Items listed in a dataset
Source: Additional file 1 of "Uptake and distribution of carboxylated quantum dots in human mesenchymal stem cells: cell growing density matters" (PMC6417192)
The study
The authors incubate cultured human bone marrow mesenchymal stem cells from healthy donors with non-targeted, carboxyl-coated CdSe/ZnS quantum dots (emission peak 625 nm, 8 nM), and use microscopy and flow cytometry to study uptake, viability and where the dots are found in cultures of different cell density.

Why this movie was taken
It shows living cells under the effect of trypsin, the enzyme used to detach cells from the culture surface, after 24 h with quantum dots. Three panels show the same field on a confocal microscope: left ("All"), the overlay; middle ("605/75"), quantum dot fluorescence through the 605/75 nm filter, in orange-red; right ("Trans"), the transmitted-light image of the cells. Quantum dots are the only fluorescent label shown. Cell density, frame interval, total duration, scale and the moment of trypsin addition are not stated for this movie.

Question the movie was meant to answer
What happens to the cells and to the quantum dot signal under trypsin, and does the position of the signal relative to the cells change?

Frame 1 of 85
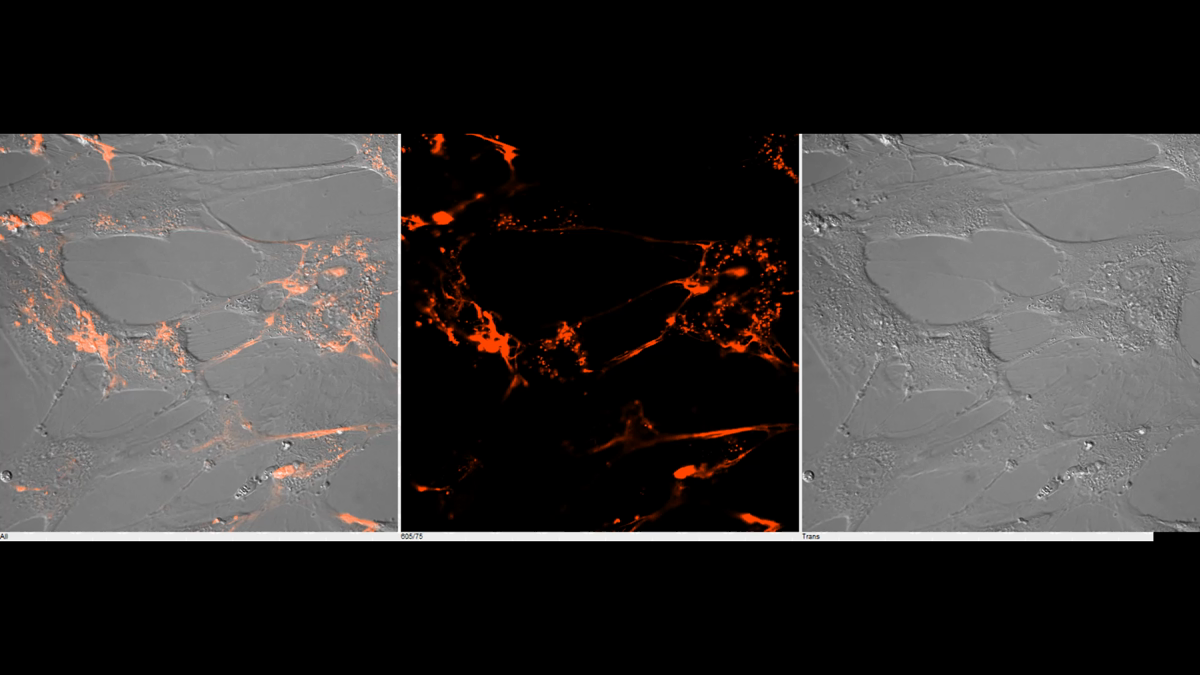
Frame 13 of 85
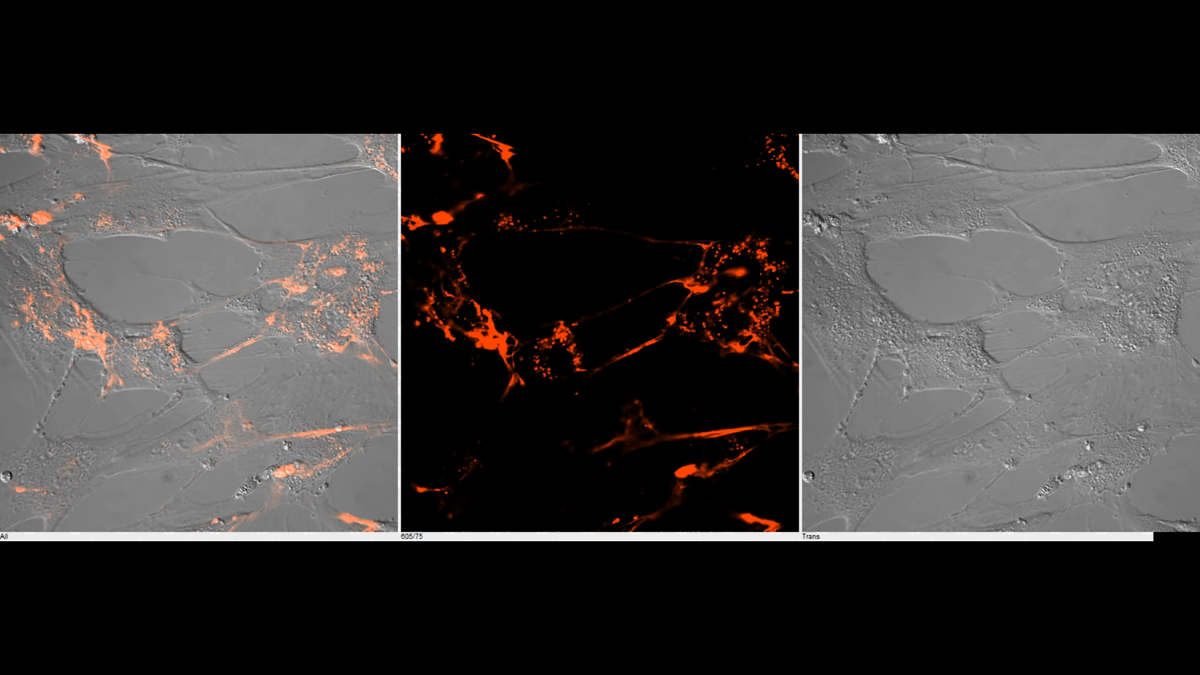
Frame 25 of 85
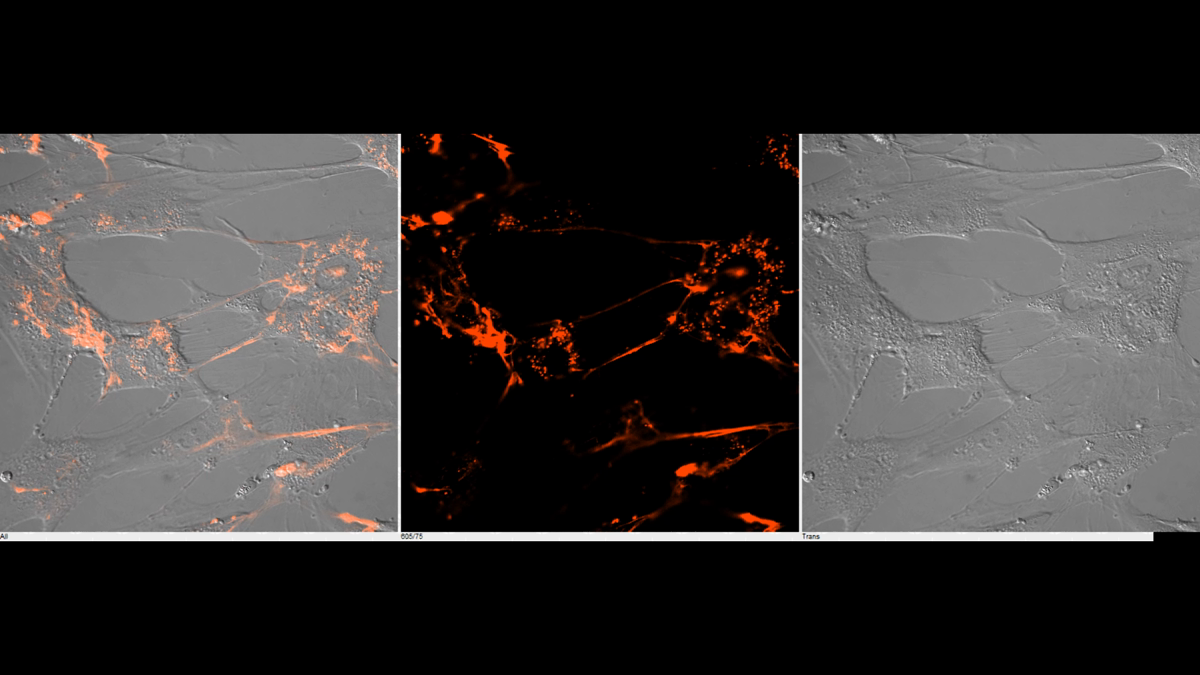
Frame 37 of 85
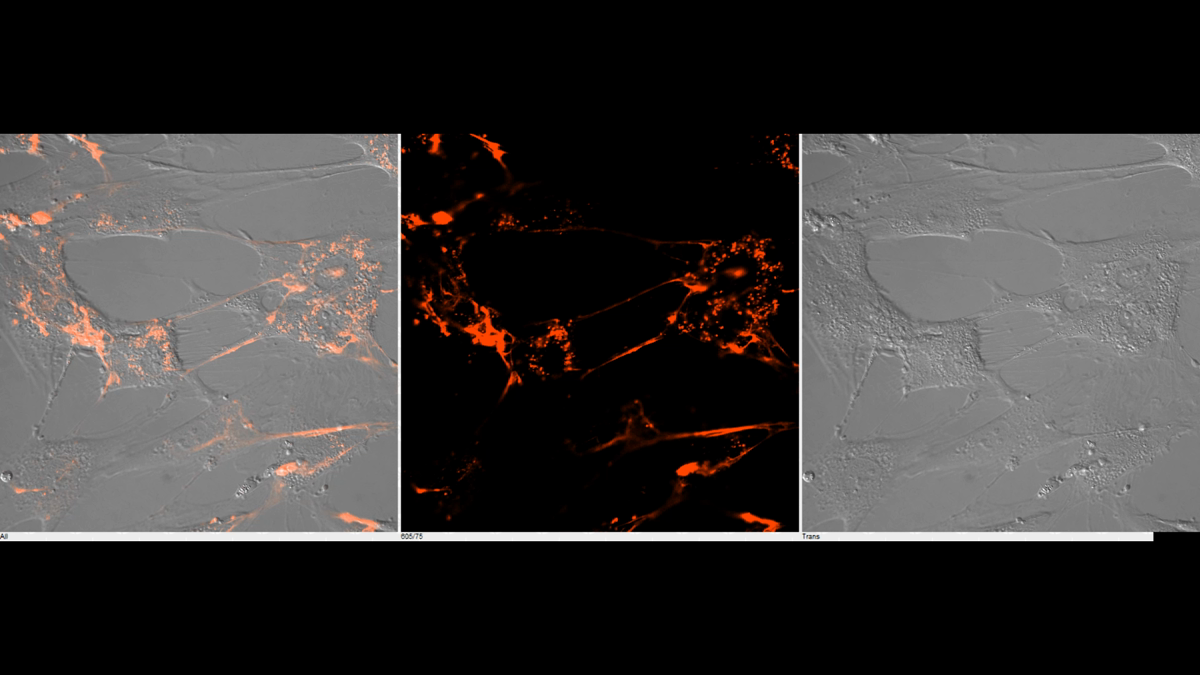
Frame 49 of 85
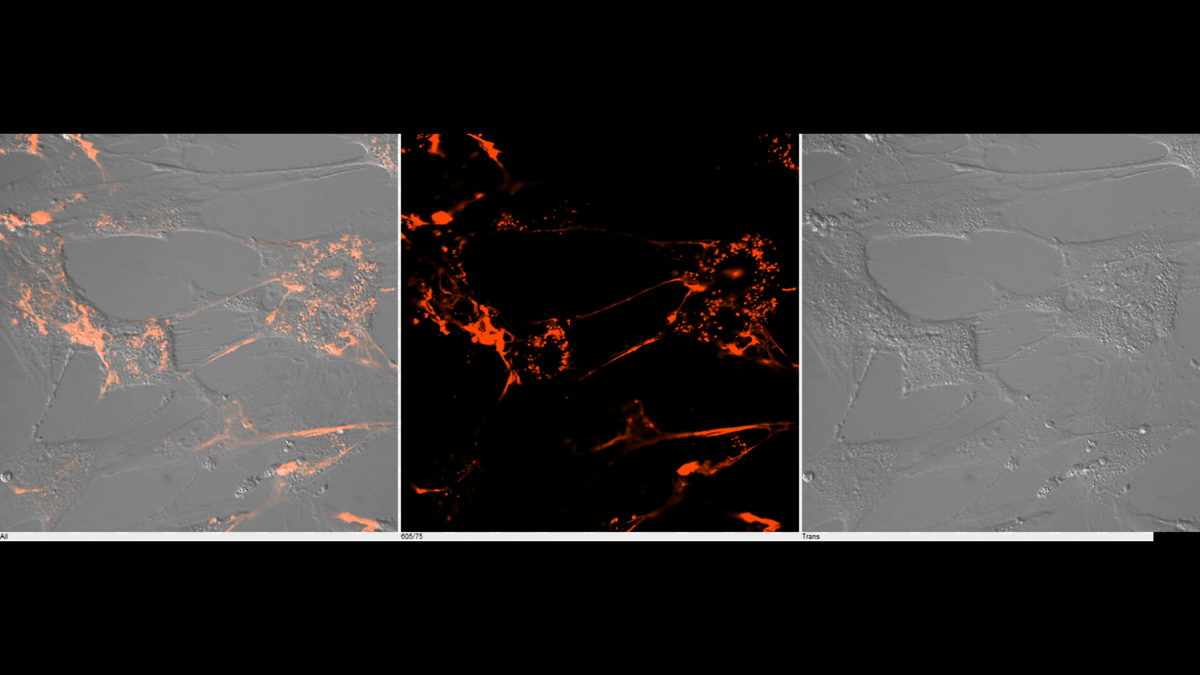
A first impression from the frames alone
A dot-coated bar stays in place while the second cell's margin withdraws past it, next to dot-free retraction fibres. Seen: a short, roughly horizontal dot-positive streak lies at the outer margin from the first frame. As the margin and its puncta move inward (mostly after frame 37), the streak shifts little and ends more isolated in the vacated strip. Fine fibres fanning from the same margin late in the movie carry little or no dot signal. The notes reported a dark vacated strip for the first cell only and did not describe this bar. Inference: this may be the movie's most direct test, with dots left outside a withdrawing cell. The contrast with dot-free fibres suggests that membrane of retraction fibres is not enough to bind dots, so the bar is more likely a matrix fibril. A neighbour's process at the field edge is an alternative, because the bar runs to the edge of the view.

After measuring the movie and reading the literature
Dot-coated strand lags behind a shrinking cell's edge
At the edge of one shrinking stem cell in a trypsin movie, one short quantum-dot-coated strand does not follow the edge inward, but it is not fixed either: it swings sideways and outward along a thin visible line, so the movie cannot say whether it is matrix or a cell process.

No test in this material can tell a matrix fibril from a cell process at this spot. There is no membrane or fibronectin label, the far end is out of view, and no untreated movie shows the same event. What follows rests on one bar at one cell margin in one movie.

A short dot-positive bar sits at the outer margin of the right-hand granular cell from frame 1. The margin withdraws about 10 pixels and its puncta go with it. The bar does not follow, and ends about 14 pixels from the margin, which was measured in the rows just below it. It is therefore unlikely to be a row of vesicles inside the shrinking cell body.

"Stays in place" is wrong. The bar moves up about 7 pixels, and its signal extends to the edge of the view while its left end later moves or fades outward. Part of the extension may be merging with a second signal at the edge. References across the field move by different amounts and in different directions, so this is not rigid drift.

A thin transmitted-light line lies along the bar and keeps a nearly constant offset from it in 28 of 28 images measured. It meets the cell margin in frame 2, and a dark trough still crosses the gap around frames 71-74 before weakening. That speaks against a strand wholly separate from the cell, and keeps an older process of the same cell possible.

The fine fibres around it show no dots above the display threshold. This does not show that membrane cannot bind dots: these fibres may have been drawn out after exposure, and the background is clipped. Lower on the same margin other strands do carry dots.

I favour a dot-coated strand outside or on the surface of the cell: matrix about 0.45, a neighbour's process 0.3, the same cell's older process 0.2. The force on it and the role of trypsin are untested.

The source paper already reports dots on extracellular and filopodia-like structures, and says without showing data that they remain on extracellular structures after trypsin. Its Fig 2d,e show similar bars beyond or at cell edges. Fig 1 was not viewed. Fibrils moved by cells and retraction fibres after enzyme detachment are known. What remains is one time course of one strand, a small illustration of the paper's own claim.

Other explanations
1. Process of a neighbouring cell beyond the edge, about 0.3. FOR: the strand runs out of view, the signal shifts to the right, the paper reports dots on processes joining cells (Fig 3). AGAINST: nothing decisive.
2. Older process or retraction fibre of the same cell, coated before trypsin, about 0.2. FOR: the line meets the margin in frame 2, a trough spans the gap until about frame 74, and it lies among the later fan. A fibre anchored at its tip would also stay behind. AGAINST: neighbouring fibres in that strip show no dots, but see rival 4.
3. Drift, focus or display artefact, about 0.05. Local shifts differ in sign and size. Against my dismissal: bar signal is not constant (6417 to 8106), its template score falls to 0.61 by frame 85, and late loss of the left end may be focus.
4. On the contrast: fibres drawn out during the movie may come from the cell's underside or from membrane not exposed to dots, or be below the clipped threshold. Their darkness does not then show that membrane cannot bind dots. Untested, but enough to remove the contrast as evidence for matrix.

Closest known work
Nearest: PMC6417192 (source, opened). Same: dots on extracellular structures, said to stay after trypsin. Different: no strand followed in time. What is left as new: one example that such a strand moves while the margin withdraws.
PMC10165398 (opened): HeLa cells detached with Accutase leave retraction fibres and their adhesions slip. Same kind of fibre fan; no nanoparticles, not trypsin.
PMC6759523 (opened): matrix fibrils stretched and distorted by cells; cites snapping and recoil of fibronectin fibrils. Same kind of movement; bone cells, GFP-collagen, no trypsin.
PMC5480321 (matching passages opened): carboxyl dots in skin stem cells; those passages concern endocytosis, with no extracellular strands.
PMC4199777 (search abstract only, not opened): trypsin raises later nanoparticle uptake.
Searches found no paper testing dots on retraction fibres; the search covers titles and abstracts only.

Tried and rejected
Whole-field drift: rejected, local shifts differ in sign and size. Whole-pixel sequential tracking: discarded, it misses slow drift and returned 0 for features that sub-pixel matching shows moving. Matching the transmitted-light line along its own length: unreliable, scores 0.43-0.70. Sub-pixel matching of the bar gives no sideways value (0 throughout) because the search window ends at the panel edge, so only its vertical shift is used. Saturation: no bar pixel reached 250 in sampled frames, though single frames peak at 255. Text of Additional file 5 was not extractable; its page was viewed instead.

ACTIVITY
Reproduce every line of the entries above, unchanged, from the very first one down to and including the line containing "Why this movie was taken".

ANSWER SECTION
Source: Additional file 1 of "Uptake and distribution of carboxylated quantum dots in human mesenchymal stem cells: cell growing density matters" (PMC6417192)
The study
The authors incubate cultured human bone marrow mesenchymal stem cells from healthy donors with non-targeted, carboxyl-coated CdSe/ZnS quantum dots (emission peak 625 nm, 8 nM), and use microscopy and flow cytometry to study uptake, viability and where the dots are found in cultures of different cell density.

Why this movie was taken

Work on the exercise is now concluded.